ELISAs would be easier without having to deal with secondary antibodies. Image from http://en.wikipedia.org/wiki/File:ELISA.jpg
Imagine being able to do your Western blots, ELISAs and immunohistochemical reactions without fiddling around with finicky secondary antibodies. How cool would that be? In a paper recently out in the Journal of the American Chemical Society, researchers have come up with a new molecule that can detect proteins without relying on secondary antibodies. “This will greatly move the protein detection forward, impacting a variety of fields, such as biosensing and diagnostics, anything related to protein detections,” says Dan Luo of Cornell University who spearheaded the work.
The molecule, which Luo and colleagues call the universal adaptor, has two parts to it: an antibody-binding component and a DNA tag.

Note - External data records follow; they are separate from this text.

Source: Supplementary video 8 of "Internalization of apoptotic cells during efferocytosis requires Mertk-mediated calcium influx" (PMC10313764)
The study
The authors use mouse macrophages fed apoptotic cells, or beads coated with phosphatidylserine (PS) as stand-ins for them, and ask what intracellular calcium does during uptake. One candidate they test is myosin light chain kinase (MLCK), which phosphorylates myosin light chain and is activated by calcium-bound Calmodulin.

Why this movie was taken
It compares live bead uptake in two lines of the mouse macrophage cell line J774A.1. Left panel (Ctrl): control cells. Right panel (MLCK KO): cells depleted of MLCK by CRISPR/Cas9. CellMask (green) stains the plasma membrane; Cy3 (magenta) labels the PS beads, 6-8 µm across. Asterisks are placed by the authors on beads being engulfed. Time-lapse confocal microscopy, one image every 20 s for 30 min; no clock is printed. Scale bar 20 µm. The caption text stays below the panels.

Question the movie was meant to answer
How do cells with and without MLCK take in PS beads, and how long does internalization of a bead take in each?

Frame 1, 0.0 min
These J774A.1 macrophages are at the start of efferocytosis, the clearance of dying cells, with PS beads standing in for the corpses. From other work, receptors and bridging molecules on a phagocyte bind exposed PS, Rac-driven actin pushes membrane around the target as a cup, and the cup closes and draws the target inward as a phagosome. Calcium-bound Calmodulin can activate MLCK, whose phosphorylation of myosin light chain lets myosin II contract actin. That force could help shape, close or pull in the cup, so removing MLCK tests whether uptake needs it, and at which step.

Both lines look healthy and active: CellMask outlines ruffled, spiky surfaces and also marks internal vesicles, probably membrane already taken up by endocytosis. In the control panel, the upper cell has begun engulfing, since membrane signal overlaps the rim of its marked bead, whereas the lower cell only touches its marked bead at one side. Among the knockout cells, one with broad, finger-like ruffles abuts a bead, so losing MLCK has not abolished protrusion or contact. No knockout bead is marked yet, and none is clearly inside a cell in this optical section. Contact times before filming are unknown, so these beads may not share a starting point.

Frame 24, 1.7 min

The antibody component is derived from an engineered variant of protein A, which binds to most types of IgG primary antibodies. The DNA tag can hybridize to DNA-modified reporter molecules that give off signals, such as DNA nanobarcodes, quantum dots and enzymes.
When the universal adaptor is used with an IgG primary antibody in an experiment, the antibody component of the adaptor latches onto the primary antibody. The DNA tag attaches to a chosen reporter molecule, such as horseradish peroxidase, and labels the primary antibody.
There are two main benefits to the universal adaptor, says Luo. First, researchers are no longer limited to the relatively few commercially available primary and secondary antibody pairs. They can also use several primary antibodies in their experiments, throw in the universal adaptor, and use a variety of reporter molecules to get multiplexed detection without having to worry about secondary antibodies inadvertently crossreacting with the wrong primary antibody. The second benefit is that the DNA portion of the hybrid molecule lends itself to amplification, which means signals from experiments can be turned up for easier detection.